The trial enrolled 554 patients across 65 clinical sites in North America, Europe, China, and Asia Pacific. The primary end point is overall survival, and key secondary end points include progression-free survival, time to disease progression, and safety.
Two interim efficacy analyses were planned by the DMC, and the first was announced in November 2019 after the prescribed minimum of 128 patient events was reached. The second interim analysis was conducted this month after the prescribed minimum of 158 patient events was reached.
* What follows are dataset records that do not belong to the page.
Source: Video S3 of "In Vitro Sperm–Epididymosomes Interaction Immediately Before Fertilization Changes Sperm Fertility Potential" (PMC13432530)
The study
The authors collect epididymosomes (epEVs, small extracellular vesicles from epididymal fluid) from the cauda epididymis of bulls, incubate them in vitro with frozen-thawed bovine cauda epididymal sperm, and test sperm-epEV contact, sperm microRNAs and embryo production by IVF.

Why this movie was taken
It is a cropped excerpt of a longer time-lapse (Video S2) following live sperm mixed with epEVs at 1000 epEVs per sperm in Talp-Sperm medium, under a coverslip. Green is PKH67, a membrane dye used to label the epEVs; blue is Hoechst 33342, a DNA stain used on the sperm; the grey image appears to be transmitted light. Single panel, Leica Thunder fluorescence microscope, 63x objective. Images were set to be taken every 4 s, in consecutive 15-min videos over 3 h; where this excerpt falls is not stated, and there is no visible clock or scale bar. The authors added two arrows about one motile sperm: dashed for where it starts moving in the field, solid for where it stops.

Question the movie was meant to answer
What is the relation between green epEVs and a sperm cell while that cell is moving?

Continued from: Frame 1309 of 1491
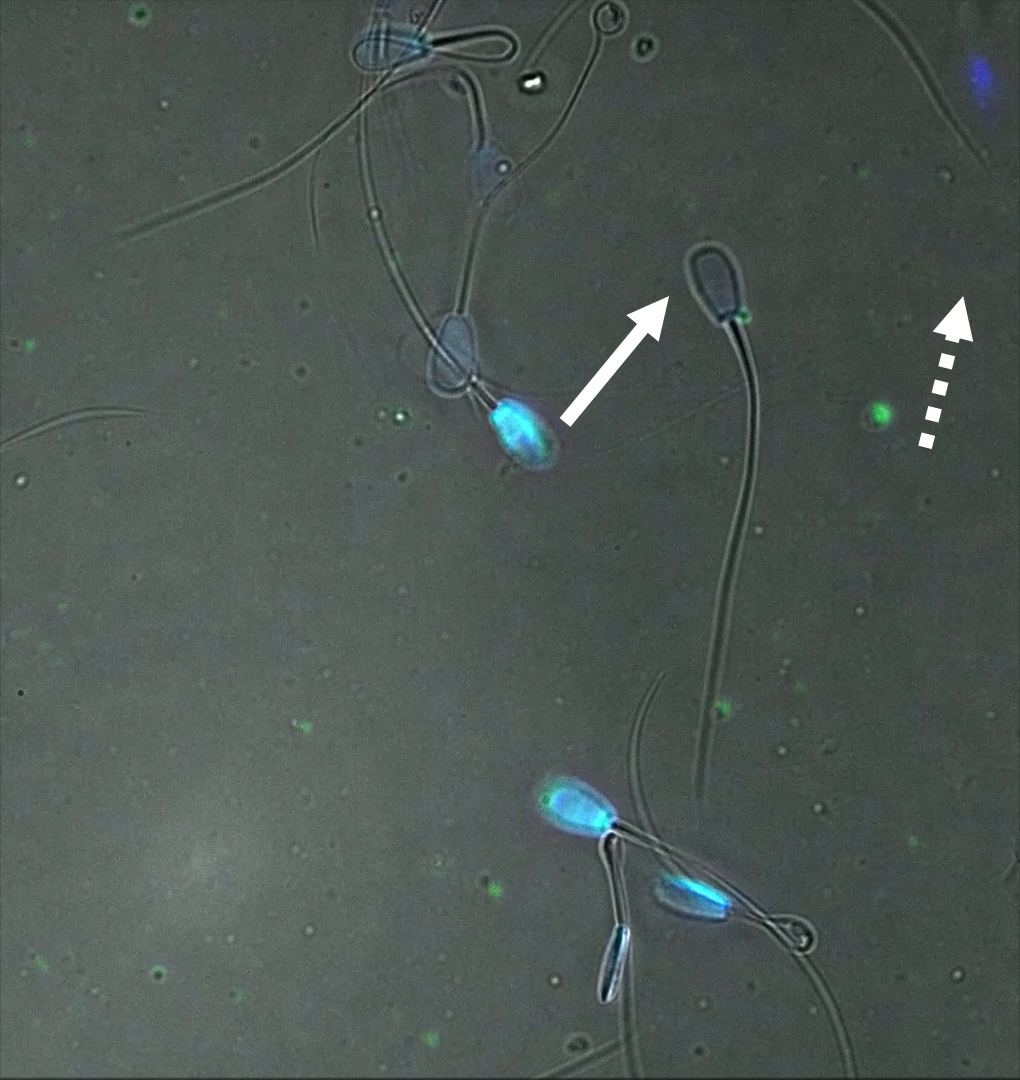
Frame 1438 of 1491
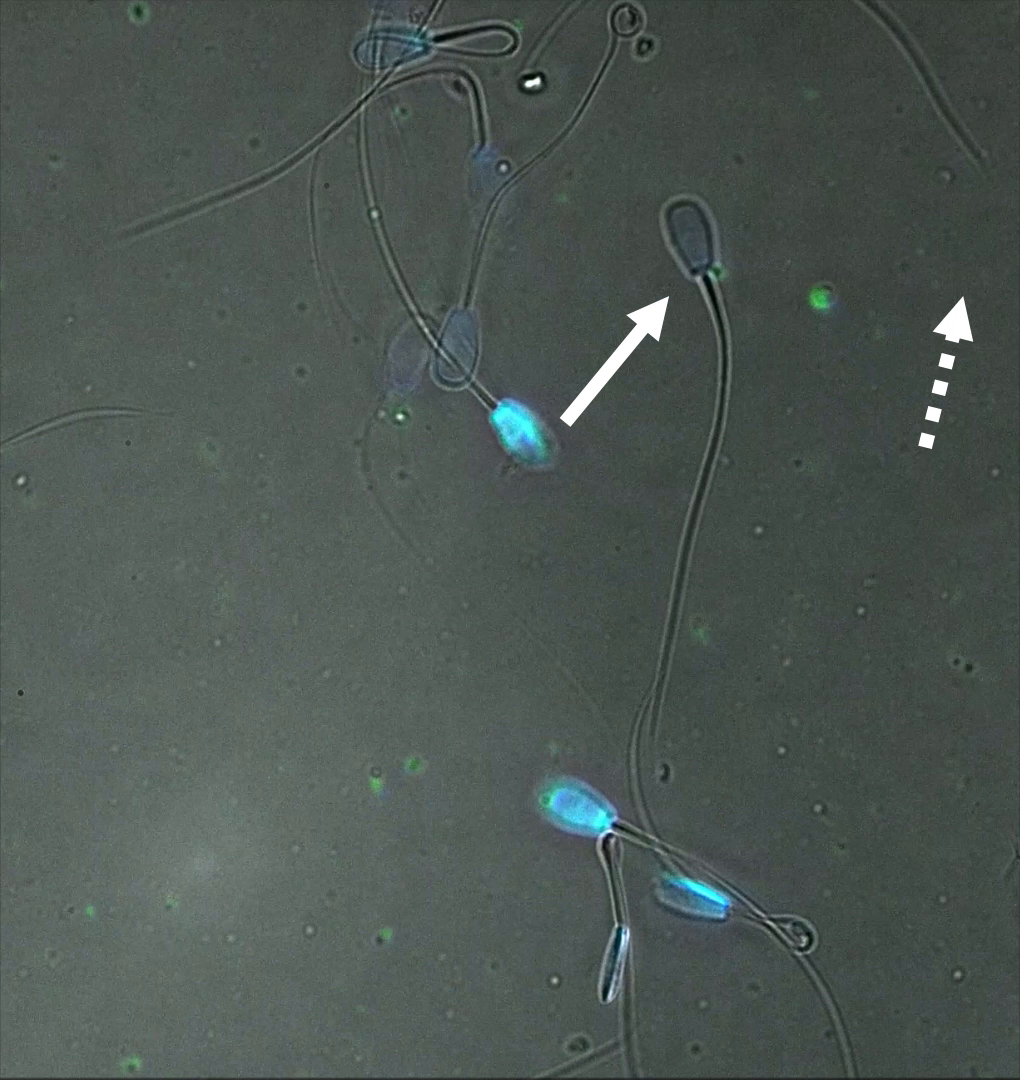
The carrier sperm has probably nearly stopped propelling itself, yet its PKH67-labelled material stays at the neck, on the same flank, in every distinct image. It advances about two-thirds of a head-length, while the nearby large free particle drifts about one and a half or more in broadly the same direction. Flow alone could therefore account for its progress, consistent with the authors marking its stop here. The shallow S of the flagellum changes little, and its distal part comes beside a held sperm's tail, which may brake or bend it; fading ATP or glass drag are alternatives.

The free PKH67 particle near the carrier's distal tail probably drifts past and ends clear of it, again favouring passing contact.

The sperm lodged beside the upper held heads stays trapped but not still: it pivots, its tail swinging round to the opposite side of the held cells, and its pale nucleus becomes visible. The PKH67 particle beside it was already there, so it is not evidence of carriage. The motionless lower head retains its spot.

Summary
Cauda sperm have essentially silent nuclei and are thought to gain membrane components and small RNAs from epididymosomes. Here freeze-thawed sperm meet PKH67-labelled vesicles, mostly seen as free particles up to about 3 µm, probably clusters or dye aggregates. The cells divide into held sperm, some still flexing, and swimmers. By frame 139 a swimmer enters at the dashed arrow, and from about frame 160 a PKH67 spot travels beside its nucleus. It makes roughly one full loop, over 300 µm, always turning the same way, and by frame 865 the spot is resolved at the neck. Its headway falls in steps, from about 8 µm per image at first to 4 by frame 445, a little over 2 after crossing a held tail near frame 600, and under 1 by the end. The spot survives another sperm's close pass (frames 889–913), fades to a trace at 964–1024, and is back by 1045 on the same flank. Free particles drift about 1 µm per image in one direction throughout; the carrier ends up heading the same way, so flow increasingly explains its last advance. Free particles met held tails only transiently, a motionless head kept its spot, and another slow swimmer became trapped among held cells. The excerpt holds 113 distinct images, about 7.5 min if taken every 4 s.

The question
The movie answers partly. It shows clearly that PKH67-labelled material can stay with a moving sperm: the spot follows the cell almost from its entry at the dashed arrow to its stop at the solid arrow, nearly always on the right flank, through turns and a close encounter, while free particles drift independently. The gap around frame 988 is probably a partial roll or slight defocus, since the spot returned at the same site. Contact was already present when the carrier could first be resolved, so its formation was not seen. Nor does the movie show that the material is intact epididymosomes, or that fusion or RNA delivery occurs; PKH dye alone can form particles without vesicles (PMC7293335). One carrier, with several swimmers lacking resolvable PKH67, gives no frequency.

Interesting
First, the carrier's PKH67 sits on one flank of the neck, with a much fainter second spot on the opposite side of the head (frames 1060–1144). The neck site is fairly certain; its meaning is not. Dye-labelled bovine epididymosomes load the acrosome and midpiece (PMC3681974), so it could be a docking site next to the midpiece, or a droplet remnant holding dye. Electron microscopy of gold-labelled vesicles, droplet markers and a vesicle-free PKH67 control would separate these.

Second, the slow, well-focused carrier has weak Hoechst signal, whereas several held heads are bright and show PKH67 signal. That signal stays level while their Hoechst fades, so spill from Hoechst is unlikely to explain all of it. Bovine epididymosomes transfer more dye to dead sperm (PMC3681974), so damaged membranes may admit more of both; moderate confidence at best, since fast swimmers also had bright nuclei. A viability stain with per-cell quantification would test this.

Third, the carrier slows more than tenfold while keeping its spot, and faster passers-by show none that is resolvable (frames 445, 865, 1069). Because it already carried the spot at its fastest, the load is unlikely to be what weakened it; fading ATP, freeze-thaw damage, the glass and the held tail it crossed are likelier. Confidence is low, because blur hides spots on fast cells. Fast simultaneous two-channel tracking of many sperm, with and without vesicles, would test this.

No concerning safety signals were observed during this interim analysis.
The DMC recommended unanimously that the OPTIMA trial continue based on the findings of the first interim analysis, according to a press release in November 2019. In this analysis, the patient demographics and risk factors appeared consistent with what the company observed previously in the HEAT Study subgroup and all data quality metrics met expectations for the OPTIMA trial.2
The HEAT study was an international, randomized phase 3 study of ThermoDox plus radiofrequency ablation in patients with intermediate, unresectable HCC. The study did not meet its primary end point of 33% improvement in progression-free survival, a subgroup of 285 patients who received radiofrequency ablation for more than 45 minutes and were followed for at least 3 years demonstrated a 2-year survival benefit.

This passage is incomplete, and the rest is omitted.